The Willamette Week out of Portland became the 7th newspaper to endorse Knute for Secretary of State. That makes the tally 7 for 7.
Secretary of State
Knute Buehler (Republican)
Incumbent Kate Brown made a grab for headlines and credibility last month when she pledged to limit her expenditures in this race to $1 million. Brown’s proposed limit was late, insincere and ineffective, befitting a tenure in which she has often seemed a step behind. She probably wouldn’t have been able to top $1 million anyway, making her pledge hollow.
Although in 2008 she pledged to support a constitutional amendment limiting campaign contributions (Oregon is one of just four states with no limits), Brown, a Democrat, has not done that or anything meaningful about stemming the flood of money into politics.
It’s one of her many failures in this job.
She refused to investigate Charlie Hales’ Washington-residence duplicity, and she rescheduled the Bureau of Labor and Industries election so incumbent Brad Avakian, a fellow Democrat who faced a difficult re-election race, could delay his day of reckoning until November, when turnout would help him more. Brown denies a partisan sop to Avakian, but her credibility is badly damaged.
She’s now the one in jeopardy, facing a serious opponent in Knute Buehler.
Buehler, a Bend orthopedic surgeon and Rhodes scholar, does have a record of trying to limit political spending. He was a chief petitioner of a 1994 ballot measure that imposed campaign limits (later struck down).
He is a moderate (including on abortion rights) who has twice worked to pass nonpartisan primaries. Buehler lacks Brown’s 20 years of political experience. But he’s been successful not only as a surgeon but as a medical entrepreneur and partner in a 170-person medical office. Some of his statements about the security of Oregon’s vote-by-mail system give us pause, but we’re satisfied Buehler deserves a chance to bring integrity back to the secretary of state’s office.

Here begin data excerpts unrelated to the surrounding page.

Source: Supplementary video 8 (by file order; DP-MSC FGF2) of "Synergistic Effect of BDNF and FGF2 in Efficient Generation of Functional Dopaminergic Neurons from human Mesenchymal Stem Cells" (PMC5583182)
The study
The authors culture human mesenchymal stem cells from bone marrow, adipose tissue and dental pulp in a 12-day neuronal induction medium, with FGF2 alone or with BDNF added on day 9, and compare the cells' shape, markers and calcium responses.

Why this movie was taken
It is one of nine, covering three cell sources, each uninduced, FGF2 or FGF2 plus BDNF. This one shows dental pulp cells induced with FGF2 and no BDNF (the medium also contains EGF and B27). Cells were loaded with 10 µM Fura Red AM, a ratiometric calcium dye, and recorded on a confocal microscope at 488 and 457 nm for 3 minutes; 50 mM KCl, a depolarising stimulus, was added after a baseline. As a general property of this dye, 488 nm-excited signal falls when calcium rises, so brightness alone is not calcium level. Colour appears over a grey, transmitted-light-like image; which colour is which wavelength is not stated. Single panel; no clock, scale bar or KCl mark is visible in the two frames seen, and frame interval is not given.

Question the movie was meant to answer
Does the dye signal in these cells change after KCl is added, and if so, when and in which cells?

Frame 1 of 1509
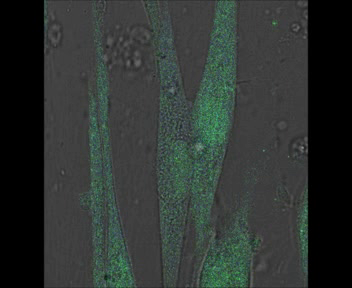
These are human dental pulp stromal cells, which come largely from neural crest. The file labels them as induced for 12 days with FGF2, but the paper's file for uninduced dental pulp cells carries this same recording, so their induction state is uncertain. They are long, tapering cells lying roughly parallel, some pressed side by side, and no branched, neurite-like arbor is visible in this field. Spindle shape cannot settle the matter, because uninduced stromal cells are often spindle-shaped too.

At rest, cells of this kind keep cytosolic calcium near 100 nM by pumping it out across the plasma membrane and into the endoplasmic reticulum. Raising external potassium to 50 mM depolarises the membrane. If the cells have working voltage-gated calcium channels, calcium should enter, perhaps with added release from stores, and then be cleared.

The cells have taken up Fura Red AM, and their esterases have presumably trapped it inside, since signal fills the cell bodies and processes. An oval, stronger region in the central cell is probably its nucleus. The neighbour touching it is brighter, especially around mid-body, but loading, thickness or calcium could each explain that. This is presumably the unstimulated baseline, and a response would have to appear as a change within each cell, ideally with opposite shifts in the two excitation signals.

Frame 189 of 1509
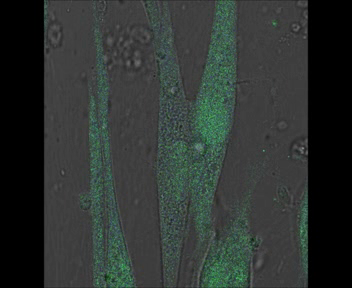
The cells appear to be holding calcium at a steady level, with no response visible yet. Dye signal in the paired slender cells, the central cell and its brighter neighbour varies no more than the grainy flicker of the recording, and no cell shows a lasting shift in the balance of its two signals. Leak of calcium into the cytosol is probably being matched by pumping across the plasma membrane and into the endoplasmic reticulum.

If playback covers the 3-minute recording evenly, this is roughly 22 seconds in, so KCl has probably not been added, but without a mark a failure to respond cannot be excluded.

The bright mid-body of the neighbour and the presumed nucleus of the central cell both persist. That makes a brief calcium transient an unlikely cause, and favours stable differences in dye content, thickness or compartment, though a sustained calcium difference remains possible. The cells also keep their outlines and contacts, with no sign of contraction or retraction.

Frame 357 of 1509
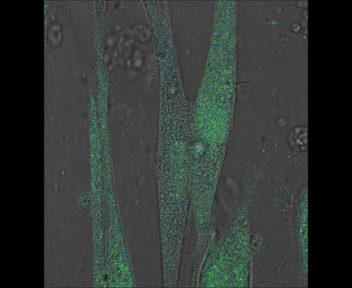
The cells have probably just been given KCl, and they have not yet responded. At about 40 seconds (frames 331 to 345, if playback is even) a burst of disturbance runs through the transmitted light, a loose granular body by the edge of the field jumps sideways, and the light level then settles slightly higher. The attached cells stay in place. Someone has most likely added fluid to the dish, since ordinary drift would not act within a second or two, although nothing in the recording labels it as KCl.

Up to that moment the cells hold a flat baseline. Both dye signals in the neighbour, the central cell and the slender cells stay within a few per cent of their starting values for 40 seconds, so bleaching and dye loss are negligible so far and calcium leak is being matched by pumping. In the second or two after the disturbance the balance between the two signals is unchanged, so no fast calcium entry is visible yet.

The neighbour's bright mid-body keeps a rounded lower edge, so it too is probably a nucleus. Small-molecule dyes often look stronger there because the surrounding cytoplasm is crowded with organelles that exclude them, which makes a local calcium rise a less likely explanation.

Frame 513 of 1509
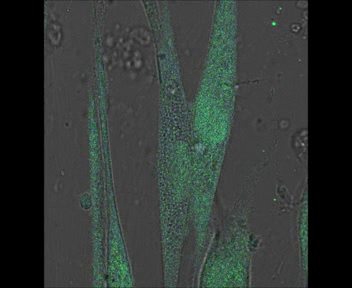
The two thick cells grow brighter in both dye signals, which is not how a calcium rise should look with this dye. From about 50 seconds the neighbour gains roughly a fifth and the central cell roughly a quarter, and the thick base of the slender cell gains too. Entering calcium should lower the 488 nm-excited signal while the other holds or rises. A joint gain fits a moving optical section better, and dye-bright specks lying outside the cells become brighter or come into view over the same period.

One feature could still be calcium. About 10 seconds after the probable KCl addition, the balance of the two signals in the neighbour, the slender cells and the broad cell below the neighbour moves by about 4 to 8 per cent in one direction and does not return, while the central cell's balance stays put. A small rise in calcium could do this, through channels or release from stores. However, extracellular specks also change their balance as they come into focus, so optics could as well.

Late in the interval, signal weakens in the thin upper ends of the slender cells and in the broad cell, and cell margins sharpen. The broad cell's faint extension remains in place, which argues against retraction.

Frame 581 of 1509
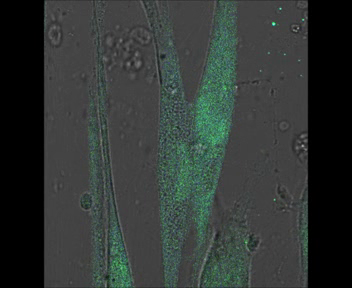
The cells now split by shape, with thin or spread cells losing dye signal while thick ones still gain. The central cell climbs to nearly half above its starting level and the neighbour reaches its maximum at about a quarter above. Meanwhile the slender cells' thin stretches and the broad cell fall steadily, the broad cell to about 60 per cent of its start. In every case both dye signals rise together or fall together. A calcium rise would push the 488 nm-excited signal down while the 457 nm-excited signal held or rose, and no cell does that here.

An optical section moving through cells of unequal height explains this pattern. Dye-bright specks on the bare substrate come into view where none showed before, and fine trails beside the cells sharpen, so the focal plane really is moving. If these lie on the substrate, the plane may be moving down, but the specks' own height is unknown.

The cells keep their outlines and contacts, and the central cell's nucleus stays as distinct from its cytoplasm as before, so nothing suggests that dye is escaping through rupture or that the cells are contracting. A small calcium response could still be hidden under the focus change.

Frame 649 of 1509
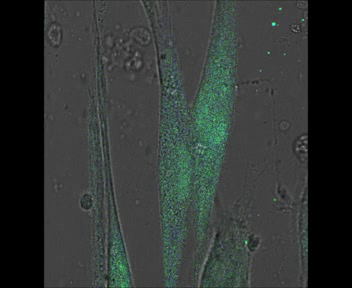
The neighbour, having just passed its maximum, now loses dye signal from its upper body downward. Its upper body falls by about a third and its presumed nucleus by about a tenth, while the lower edge of that nucleus holds. The two signals fall together and their balance barely moves during this interval, so the dimming itself does not report calcium. Calcium entry through voltage-gated channels should reach the whole cytosol within seconds, so loss that travels along one cell in step with shape fits a shifting optical section better.

The slender cells' thin stretches and the broad cell keep fading. The central cell does the opposite and is still gaining, reaching more than half above its starting level, most clearly toward its lower end. Bleaching or dye leakage would not brighten one cell while dimming those around it. More substrate specks are in view, which again points to focus.

The central cell's nucleus stays visible, and outlines and contacts hold, with no sign of contraction.

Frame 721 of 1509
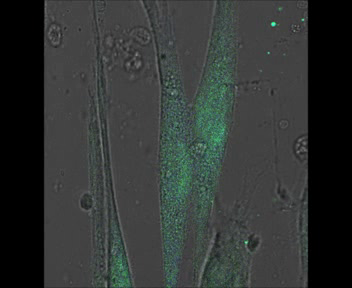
The neighbour continues to dim in both dye signals, with no abrupt or cell-wide calcium response in any cell. Over about 9 seconds its presumed nucleus loses about a fifth of each signal in equal proportion, and its upper body and thin lower tail lose more. Because the balance does not move, this fading gives no evidence of calcium entry. The central cell stays near its maximum, about half above its starting level, with its nuclear contrast intact.

Granules in the upper central cell become easier to resolve in the transmitted-light contrast, which fits continuing focus drift through cells of unequal height. They are probably lysosomes, endosomes or lipid droplets. The rounded granule cluster beside the neighbour's nucleus also sharpens and carries little dye. It resembles the loose bodies nearby, so it may be debris lying on the cells rather than a group of organelles.

Cell outlines and contacts persist, so these cells are not visibly contracting or rupturing.

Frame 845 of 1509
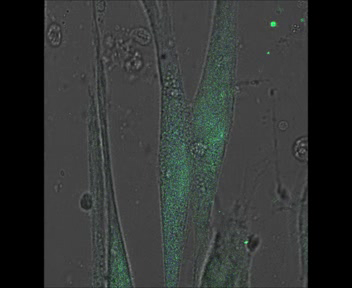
Fading now reaches every cell, including the central cell, and still without an abrupt depolarisation response, about 100 seconds in if playback is even. The neighbour's presumed nucleus loses about 30 per cent, leaving a strong patch at its lower edge, and the thick base of the slender cell loses about a quarter. The central cell turns from gain to loss, with its upper body down by about a quarter and its lower body by about a tenth. Calcium passes readily through nuclear pores, so a rise could dim nucleus and cytoplasm together. However, the neighbour's two signals fall in proportion, so calcium entry is not demonstrated.

The thickest regions are the last to dim, as expected if the optical section is leaving one cell height after another. Several tiny specks outside the cells, which had come into view only recently, fade out again in the same interval. They cannot report cytosolic calcium, and their coming and going marks the passage of the focal plane. Bleaching may add a little, but the flat signal before the disturbance makes it an unlikely main cause.

The neighbour's lower body looks marginally narrower, but sharper margins could account for this, so contraction remains unproven.

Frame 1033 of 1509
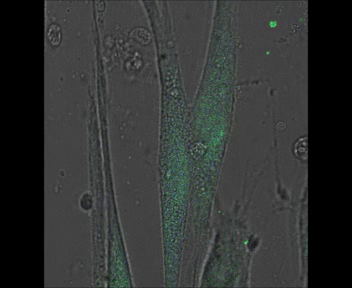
The cells dim by similar amounts now, with no abrupt depolarisation response roughly two minutes in if playback is even. The central cell, which had already begun to fade, loses about a fifth along its length, and the neighbour's presumed nucleus and the thick base of the slender cell lose about the same. The central cell has therefore only come back to about its starting brightness, while the neighbour lies at less than half of its own. Some 80 seconds have passed since the probable KCl addition, so these cells are not mounting a large, fast calcium entry if KCl reached them.

The fading is shared by all the cells, which weakens the idea of a slow calcium rise in the neighbour alone. No opposite gain appears in the second signal. A focal plane still moving slowly is the likeliest cause, with some bleaching or dye export possible.

The strong patch at the lower edge of the neighbour's presumed nucleus flickers with the grain of the recording and is not a transient. Cell outlines, contacts and the granule cluster stay put, so contraction remains unsupported.

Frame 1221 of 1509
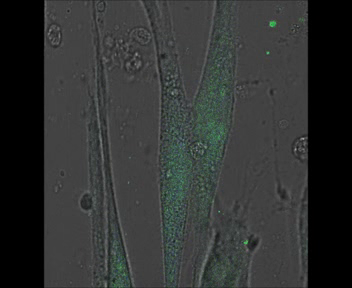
The cells still mount no abrupt depolarisation response, now about 145 seconds in if playback is even. In the neighbour, the central cell and the thick base of the slender cell, the two dye signals stay mixed in much the same proportion, varying no more than the recording's flicker. The dimming has largely levelled off in all three, with only about 5 per cent more lost over the interval, and none of it has recovered. If calcium had caused it, calcium would have to be staying elevated in every cell at once, with entry and clearance balanced at a new level. A focal plane that has settled explains this more simply, and the small continuing loss could be bleaching or dye export.

The stronger patch at the lower edge of the neighbour's presumed nucleus changes shape without a lasting rise, so it is not a nuclear calcium signal. The attached cells keep their outlines and contacts, so neither contraction nor detachment is apparent.

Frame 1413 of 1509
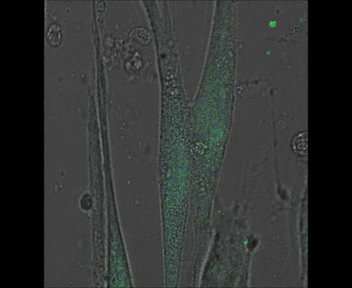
The cells still mount no abrupt depolarisation response, now about 170 seconds in if playback is even. Little of the recording remains, so a fast, large calcium entry looks absent from this field, provided the disturbance near 40 seconds was the KCl. Cells with few working voltage-gated calcium channels could behave this way, but so could cells with small responses hidden in the noise and the focus change.

The central cell's upper body stays weak in dye signal while its lower body keeps more. The strong patch at the neighbour's nuclear edge varies in shape without a lasting rise or fall. In neither cell do the two signals part in opposite directions, and both have been nearly flat through this interval, so the cells seem to be in a steady state. The earlier dimming still fits focus drift better than calcium entry, with bleaching or dye loss as minor contributors. The cells' outlines and contacts hold.

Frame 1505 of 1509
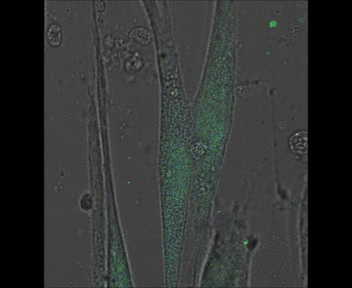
The recording closes with no abrupt depolarisation response visible in any of these cells. The central cell, its neighbour and the thick base of the slender cell keep roughly the same mix of the two dye signals, with no sustained opposite shift. If the disturbance near 40 seconds was the KCl, these cells probably had too few working voltage-gated calcium channels for a large, fast entry, or cleared calcium quickly enough to keep any rise small. In other work, human dental pulp cells showed only a few voltage-gated sodium and potassium currents after 21 days of conventional induction (PMC11756023), though calcium channels were not the subject there.

The best remaining candidate for a response is the small shift in signal balance that began about 10 seconds after the disturbance in the neighbour, slender and broad cells. It is only a few per cent and overlaps the start of the focus change.

The central cell's presumed nucleus remains an oval about twice as strong as the cytoplasm beside it, and the patch at the neighbour's nuclear edge only flickers. Cell outlines and contacts hold to the end.

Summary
These human dental pulp stromal cells are long, tapering and partly aligned. They are labelled as induced with FGF2, but the paper's uninduced dental pulp file is the same recording, so their induction state is uncertain. At rest, pumps in the plasma membrane and endoplasmic reticulum balance calcium leak. If the cells have enough working voltage-gated calcium channels, KCl depolarisation should let calcium enter within seconds, after which the pumps clear it.

Times assume even playback over 3 minutes. For about 40 seconds both dye signals were flat. At frames 331 to 345 (about 40 seconds) a burst of disturbance in the transmitted light and a jump of loose debris probably mark the KCl addition. From about 50 seconds both signals rose together in the thick cells, to about a quarter above baseline in the neighbour (near frame 570) and more than half in the central cell (near frames 630 to 690), and then fell together. The slender cells' thin stretches and the broad cell fell from about frame 480 with little prior gain. Fading was shared by all cells by frame 1033 and then largely levelled off, leaving the slender and broad cells near a fifth of their starting signal, the neighbour near two fifths and the central cell about 85 per cent. Specks outside the cells came into and out of view over the same period, so a moving focal plane explains most of this. The main cells kept their outlines and contacts throughout.

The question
This movie answers only partly. The dye signal does change after the probable KCl addition, in all the cells, but the large changes run the same way in both signals and follow cell shape, so they mostly report focus. No abrupt, cell-wide shift with opposite changes is visible, so a large, fast calcium entry is unlikely. One small candidate remains: about 10 seconds after the disturbance, the balance between the signals moved by about 4 to 8 per cent in the neighbour, slender and broad cells, but not in the central cell. The direction matches that seen after similar disturbances in companion movies, including FGF2 plus BDNF dental pulp cells, whose balance shifted by about a third. A ratio normally corrects for loading, focus and bleaching (PMC4383592), yet here extracellular specks also changed balance as focus passed through them, so a calcium rise is not established. The same recording also cannot serve both as the induced sample and as its own uninduced control.

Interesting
1. Cells change unequally: thin and spread cells fade first, the neighbour brightens and then fades, and the central cell peaks last. They might differ in calcium channels or clearance, but unequal height in a shifting focal plane is likelier. Confidence in a physiological difference is low. Per-cell ratios with z-stacks, a vehicle-addition control, calcium-free medium, channel blockers and a final ionomycin response would test it.

2. The presumed nuclei carry stronger dye signal than surrounding cytoplasm throughout. Organelles may exclude dye from the cytoplasm, or nuclear dye may behave differently. Confidence is moderate for the pattern, low for its cause. A DNA stain and separate nuclear and cytoplasmic calibration would help.

3. A rounded body against a slender cell carries faint dye signal at frame 513 but little by frame 721. It could be a bleb, an attached cell fragment or overlying debris; its fading tracks that of the thin cell beside it, so focus may explain it. Confidence is low. Membrane and annexin V staining, with z-stacks, could distinguish these.

There are two other candidates worth noting: Pacific Green Party candidate Seth Woolley is a whip-smart government wonk. Progressive Party candidate Bob Wolfe is in the race to protest what he says is Brown’s disqualification of otherwise valid signatures gathered by him and other initiative petitioners. (Wolfe was circulating a marijuana-legalization initiative this year and Brown fined him $65,000, alleging his campaign illegally paid signature gatherers.)
Wolfe is essentially saying vote for anyone but Brown. We put it this way: Vote Buehler.
What superpower would Buehler choose? “I’d like to fly.”